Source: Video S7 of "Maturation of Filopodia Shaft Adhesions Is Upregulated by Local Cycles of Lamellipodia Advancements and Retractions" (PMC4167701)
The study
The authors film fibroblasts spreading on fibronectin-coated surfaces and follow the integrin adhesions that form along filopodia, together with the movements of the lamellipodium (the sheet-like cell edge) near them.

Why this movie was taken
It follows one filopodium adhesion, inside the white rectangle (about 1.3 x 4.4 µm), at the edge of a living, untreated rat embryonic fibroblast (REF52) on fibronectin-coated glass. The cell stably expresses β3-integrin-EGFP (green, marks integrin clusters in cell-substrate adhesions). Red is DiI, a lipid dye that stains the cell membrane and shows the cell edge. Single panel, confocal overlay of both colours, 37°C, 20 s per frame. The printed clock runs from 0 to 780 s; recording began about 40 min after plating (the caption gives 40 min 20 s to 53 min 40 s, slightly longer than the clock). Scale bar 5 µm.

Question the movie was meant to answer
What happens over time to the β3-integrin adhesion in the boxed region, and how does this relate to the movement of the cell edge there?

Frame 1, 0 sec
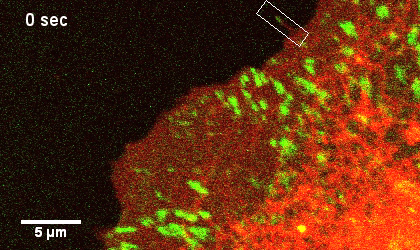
This fibroblast is spreading on fibronectin by pushing its membrane outward with polymerising actin, while integrins grip the matrix and link it, through adaptors such as talin and vinculin, to the actin cytoskeleton. In other work, adhesions that bear actomyosin tension grow and elongate along the pulling direction, whereas unsupported ones turn over. Filopodia, thin protrusions built on bundled actin, can carry integrin clusters ahead of the lamellipodium. The experiment asks what becomes of one such cluster, and whether the sheet-like edge moves with it.

About 40 min after plating, the cell is already well anchored: β3-integrin has gathered into many elongated adhesions behind the edge, mostly pointing outward, as expected if they are under tension. DiI is dim across the broad, thin margin and strong in the cell interior, which is probably thicker and richer in internal membranes. In the boxed region, a small, faint β3-integrin cluster sits roughly 1.3 µm beyond the main edge, joined to it by a thin, faint DiI-stained process and with no visible membrane beyond it, consistent with a cluster at or near the tip of a slender filopodium. It is far smaller and dimmer than the established adhesions, so it is probably young, though one frame cannot show its age or whether the edge is advancing.

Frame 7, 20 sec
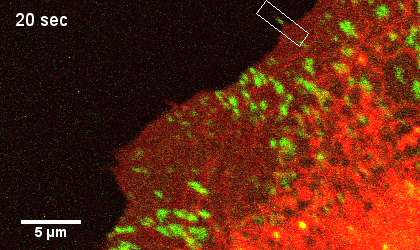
The lamellipodium has pushed outward along the boxed filopodium while its β3-integrin cluster stayed almost where it was. The membrane inside the box now reaches about 1 µm further, close to the base of the cluster. Such an advance in 20 s fits actin polymerising against the membrane, though one interval cannot separate sustained growth from a brief fluctuation. The cluster is still small and dim, so substantial integrin recruitment is not yet evident. Its near-fixed position suggests that it is bound to fibronectin.

The margin is not advancing everywhere: other stretches draw back slightly, and a short membrane spike has appeared elsewhere along the edge, so protrusion is controlled locally. The large adhesions hold position and shape while DiI-stained membranes in the interior rearrange around them, probably through organelle and vesicle movement. This contrast argues that the edge changes are real cell motion, not stage drift.

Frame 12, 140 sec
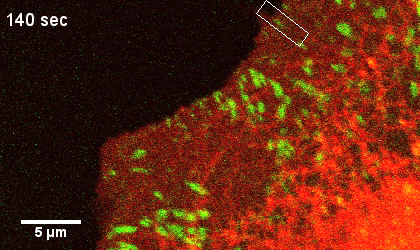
The lamellipodium has overtaken the boxed filopodium, and the β3-integrin cluster now beneath it brightened briefly but did not go on growing. DiI-stained membrane passed the cluster by 40 s and neared the outer end of the box by 60 s, then drew back by about 0.8 µm, leaving the edge still beyond the cluster. The first push was probably driven by Arp2/3-branched actin. As the edge passed, the cluster's signal above background nearly doubled, peaking at 60 s, and by 140 s it had fallen back to about its starting level. Established adhesions did not brighten with it, so a focus change is an unlikely cause; integrin was probably recruited under the fresh lamellipodium and then lost. The cluster stayed in place, supporting a bond to fibronectin. It may give the actin network a foothold, but this timing alone cannot show that it guides the edge.

Elsewhere, a neighbouring lobe advanced by one to two micrometres, and a β3-integrin spot just inside its margin brightened while another appeared near a former spike. The stretch between this lobe and the box retreated, again showing local control.

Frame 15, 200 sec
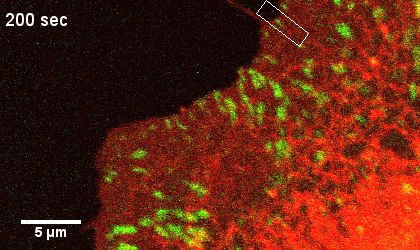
A new filopodium has formed beside the boxed adhesion while the lamellipodium there keeps drawing back. By 160 s a thin DiI-stained process reaches almost 3 µm from the margin and leaves the field, roughly in line with the box, and it persists to 200 s. It extends well beyond any position the edge has reached here, so it is not simply membrane left behind by retraction. Such speed fits actin bundle elongation, although a filopodium already above the glass could instead have swung into focus. It carries no obvious β3-integrin, so it is not visibly anchored.

Inside the box the edge retreats by a further 0.3 µm, to within about 0.4 µm of the β3-integrin cluster, without uncovering it. The cluster stays in place, small and faint. It is neither clearly growing nor disassembling, so neither the lamellipodium's passage nor this partial return has produced obvious maturation. The neighbouring concave margin has drawn back about half a micrometre, stopping close to established β3-integrin adhesions, which probably resist further retraction.

The distant lobe keeps spreading on its upper side, and the β3-integrin cluster just inside its margin has enlarged slightly, suggesting further recruitment. A short spike has also formed lower on that lobe.

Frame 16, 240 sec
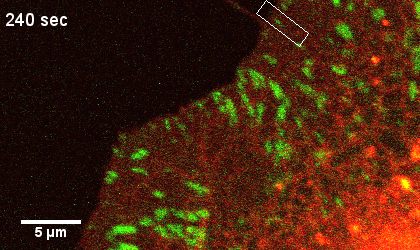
The distant lobe is redirecting its spreading: its upper corner has retracted by about a micrometre while its lower margin has advanced by a similar distance, engulfing the area where the short spike stood. Actin-driven protrusion has probably strengthened on one side while contraction or lost support pulls in the other. The retracting edge has stopped near a β3-integrin cluster that stays in place and looks brighter, consistent with an adhesion resisting retraction. The upward spreading noted earlier was therefore transient.

At the box, the lamellipodium recovers about half a micrometre of the ground it had given up, so retraction there has turned back into protrusion. The β3-integrin cluster remains small, faint and fixed behind it, so maturation is still not evident. The neighbouring filopodium persists without obvious integrin, and the concave margin below it also advances, by half a micrometre or more in places.

DiI dims throughout the interior while adhesions look crisper, which suggests focus has moved closer to the glass; membrane loss or a general gain of integrin should not be inferred, and the brighter cluster may partly reflect this.

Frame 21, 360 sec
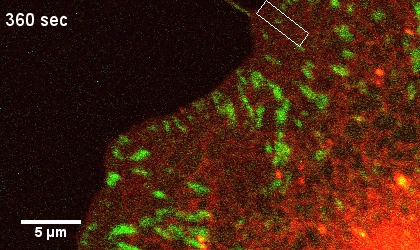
The edge beside the box has resumed protruding while the β3-integrin cluster it overtook shows no sign of maturing. The margin held or drew back slightly until 320 s, then advanced roughly 1 µm within 40 s. It had paused level with a small β3-integrin spot outside the box, which now lies behind it; that spot may have limited retraction. The boxed cluster stays in place and is somewhat fainter after 300 s, suggesting integrin loss. Several established adhesions dim by a similar fraction, however, so bleaching or a local focus change could explain much of this.

The neighbouring filopodium now shows weak β3-integrin signal along its shaft. This rises steadily from about 260 s, while the margin beside it was still holding or drawing back, so integrin arrives before the new advance. Without a discrete cluster, this could be integrin carried in its membrane rather than an adhesion.

The distant lobe's upper corner briefly notched around 280 s, then refilled into a rounded front. An adhesion behind its side margin has brightened, and small clusters appear in its recently advanced lower margin, so adhesion there follows protrusion, probably stabilising it.

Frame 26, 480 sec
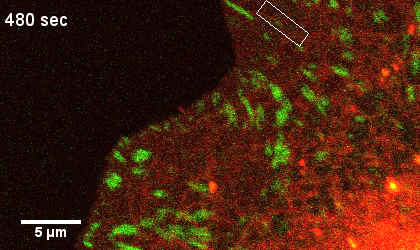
The lamellipodium is now spreading along the neighbouring filopodium, whose β3-integrin has gathered into a clear linear adhesion. Near the box the margin advanced about 2 µm, fastest up to 420 s and slowly since, so membrane now surrounds much of the visible shaft. Meanwhile the weak shaft signal became bright and sharp, with its inner end almost fixed. This favours integrin binding fibronectin over the passive membrane carriage I considered earlier, probably reinforced by talin and tension from actin. Protrusion and recruitment overlap, so the movie does not show which drives the other.

The boxed cluster has not followed that path: it stays in place but is barely detectable, supporting turnover, while the advancing edge evidently does not need it to be strong.

The distant lobe's rounded upper front collapsed by 400 s, its edge pulling back to small β3-integrin clusters and then holding, again consistent with adhesions limiting retraction. Two adhesions behind it now look broader, perhaps through further recruitment.

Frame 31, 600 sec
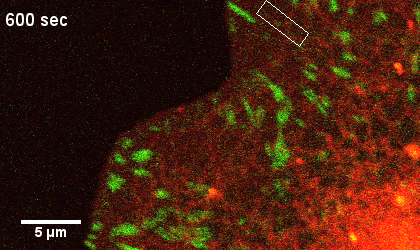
The boxed β3-integrin cluster has now effectively disassembled beneath the lamellipodium: a trace remains at 480 s, but none stands out from background by 600 s. Nearby small spots behind the margin also fade, while the bright adhesion on the neighbouring filopodium persists, so general loss of signal is an unlikely explanation. The two adhesions therefore had opposite fates; perhaps only the second gained enough actin-linked tension and adaptor protein to be stabilised. Its outer tip has shifted slightly inward, consistent with traction, though the change is small.

The edge here advanced about 0.7 µm by 520 s, then eased back slightly without collapsing, so the boxed adhesion is not required to hold it. A tiny new integrin spot appears just inside the margin by 560 s, suggesting fresh adhesion after protrusion.

Meanwhile the distant lobe's lower edge retracted early, stopping at small integrin clusters. Its upper shoulder and the adjoining margin advanced mostly after 560 s, passing a stationary DiI spot, even as several small adhesions there faded.

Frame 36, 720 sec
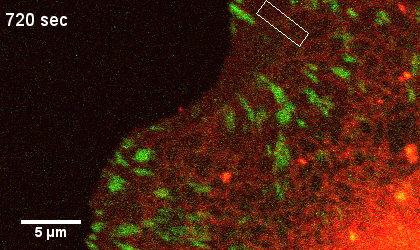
The cell is filling in its concave margin below the box, while the boxed site stays without a detectable β3-integrin cluster. The hollow rounds out as membrane advances by roughly 0.5-0.8 µm, mostly after 640 s, probably through local actin polymerisation. The loss of the boxed adhesion therefore looks lasting, and the lamellipodium continues to cover that site without it.

The neighbouring filopodium's adhesion remains bright and nearly fixed, although the edge beside its outer tip eases back a little. A faint integrin streak persists just inside this margin, so the new spot seen at 560 s was not mere flicker, though it has not clearly matured.

The distant lobe's upper shoulder reverses its recent advance, drawing back early by about half a micrometre to existing clusters, which again probably limit retraction. The stationary DiI spot that it had passed is back at the edge. Farther inside, one large adhesion thins and another group becomes diffuse, consistent with remodelling.

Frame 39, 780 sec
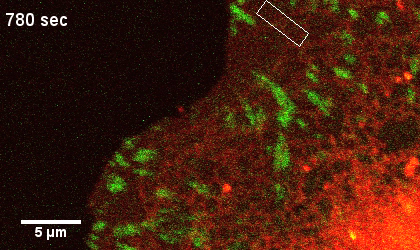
The boxed site ends the movie under stable lamellipodium with no discernible β3-integrin cluster, so the early adhesion was transient and did not re-form. The edge barely moves over this last minute, with at most a slight further filling of the concave margin; its earlier advance has slowed. The neighbouring filopodium's adhesion stays bright and almost fixed close behind the edge, which keeps the contrast in fates, though tension was not measured.

Behind the concave margin, a long adhesion redistributes integrin rather than clearly lengthening: its middle brightens while the brightest part farther inside dims by a similar amount, and its faint outer tip fluctuates about the same place. This probably reflects integrin exchange along one adhesion, with engagement strengthening on the side facing the margin. Faint clusters nearby and a short streak at the distant lobe's upper shoulder weaken without the edge collapsing, consistent with turnover of small adhesions.

Deeper inside, DiI-rich compartments keep shifting: one in the lobe moves by about a micrometre, mostly in the last 20 s, toward the adhesions at the lobe's base. Organelle traffic thus continues around nearly stationary adhesions.

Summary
The spreading fibroblast pushes its lamellipodium forward, probably by actin polymerisation, while β3-integrin clusters grip fibronectin beneath it. Clusters that bear actomyosin tension are known to strengthen, and others turn over.

At 0 s a small β3-integrin cluster sat on a filopodium about 1.3 µm ahead of the edge. The lamellipodium passed it by 40 s and neared the outer end of the box by 60 s, drew back about 1.1 µm by 200 s without uncovering it, and recovered half of that by 240 s. It advanced again from about 320 s to 520 s, then largely held. The boxed cluster stayed in place, nearly doubled in signal by 60 s, fell back by 140 s, stayed faint, and reached background at 520 s, with only a doubtful trace afterwards and none from 600 s.

A neighbouring filopodium, visible from 160 s, instead gained β3-integrin from about 260 s and built a bright linear adhesion by 480 s as lamellipodium surrounded it. The distant lobe alternated between protrusion and retraction, with its edge often stopping at integrin clusters. Several larger adhesions persisted and remodelled slowly.

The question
The boxed adhesion did not mature. It stayed nearly fixed, strengthened only while the lamellipodium first swept over it, then disassembled under the lamellipodium. The edge overtook it within 40 s, hovered about 0.4-1.5 µm beyond it until 320 s, and ended roughly 4 µm beyond it. Retractions never uncovered it, and its loss was not followed by collapse of the edge. A rise and fall over several minutes resembles non-maturing nascent adhesions in epithelial cells, which last about 6-7 min, whereas maturing ones brighten steadily (PMC8009661). Being passed by the lamellipodium is thus associated with disassembly, and the edge did not need this adhesion to hold its position.

The movie answers what happened clearly, but the relationship to edge movement only partly: one adhesion shows sequence, not cause, and bleaching and focus changes affect faint signals.

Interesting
1. The two filopodial adhesions had opposite fates. The edge reached the neighbour's outer tip by about 420 s and then stayed within about half a micrometre of it for the remaining 6 min, while its integrin signal nearly doubled; the boxed cluster was overrun and left behind. A lasting stop of the edge at an adhesion may load it and promote its maturation. This is tentative: there are two examples, and the neighbour began to gain integrin before the edge arrived. Test: score many adhesions by contact time with the edge, with talin tension sensors and local Rac photoactivation.

2. Retraction of the distant lobe repeatedly stopped at β3-integrin clusters, and those just behind its side margin brightened through about 360 s. Adhesions may resist retraction and be reinforced by the load. I am fairly confident about the stopping and moderately about the brightening, which continued after the focus shift while adhesions elsewhere dimmed; the role of load is a guess. Test: TIRF with traction microscopy, myosin inhibition and laser ablation of single adhesions.

3. Behind the concave margin, the short outer adhesions lost most of their β3-integrin as the edge moved on, while a curved adhesion just inside them persisted, with a thin tail pointing toward the margin. Adhesions along one actin bundle may survive while unlinked neighbours turn over. Confidence is high for the loss, low for the shared bundle. Test: image F-actin with photoconvertible β3-integrin, checking for exchange between neighbours.

......

▸ **Description of the task**:
Word for word, restate the lines above from the line containing "The distant lobe's rounded" through the line containing "Frame 31, 600 sec", with both included and nothing else.

▸ **Finished task**:
The distant lobe's rounded upper front collapsed by 400 s, its edge pulling back to small β3-integrin clusters and then holding, again consistent with adhesions limiting retraction. Two adhesions behind it now look broader, perhaps through further recruitment.

Frame 31, 600 sec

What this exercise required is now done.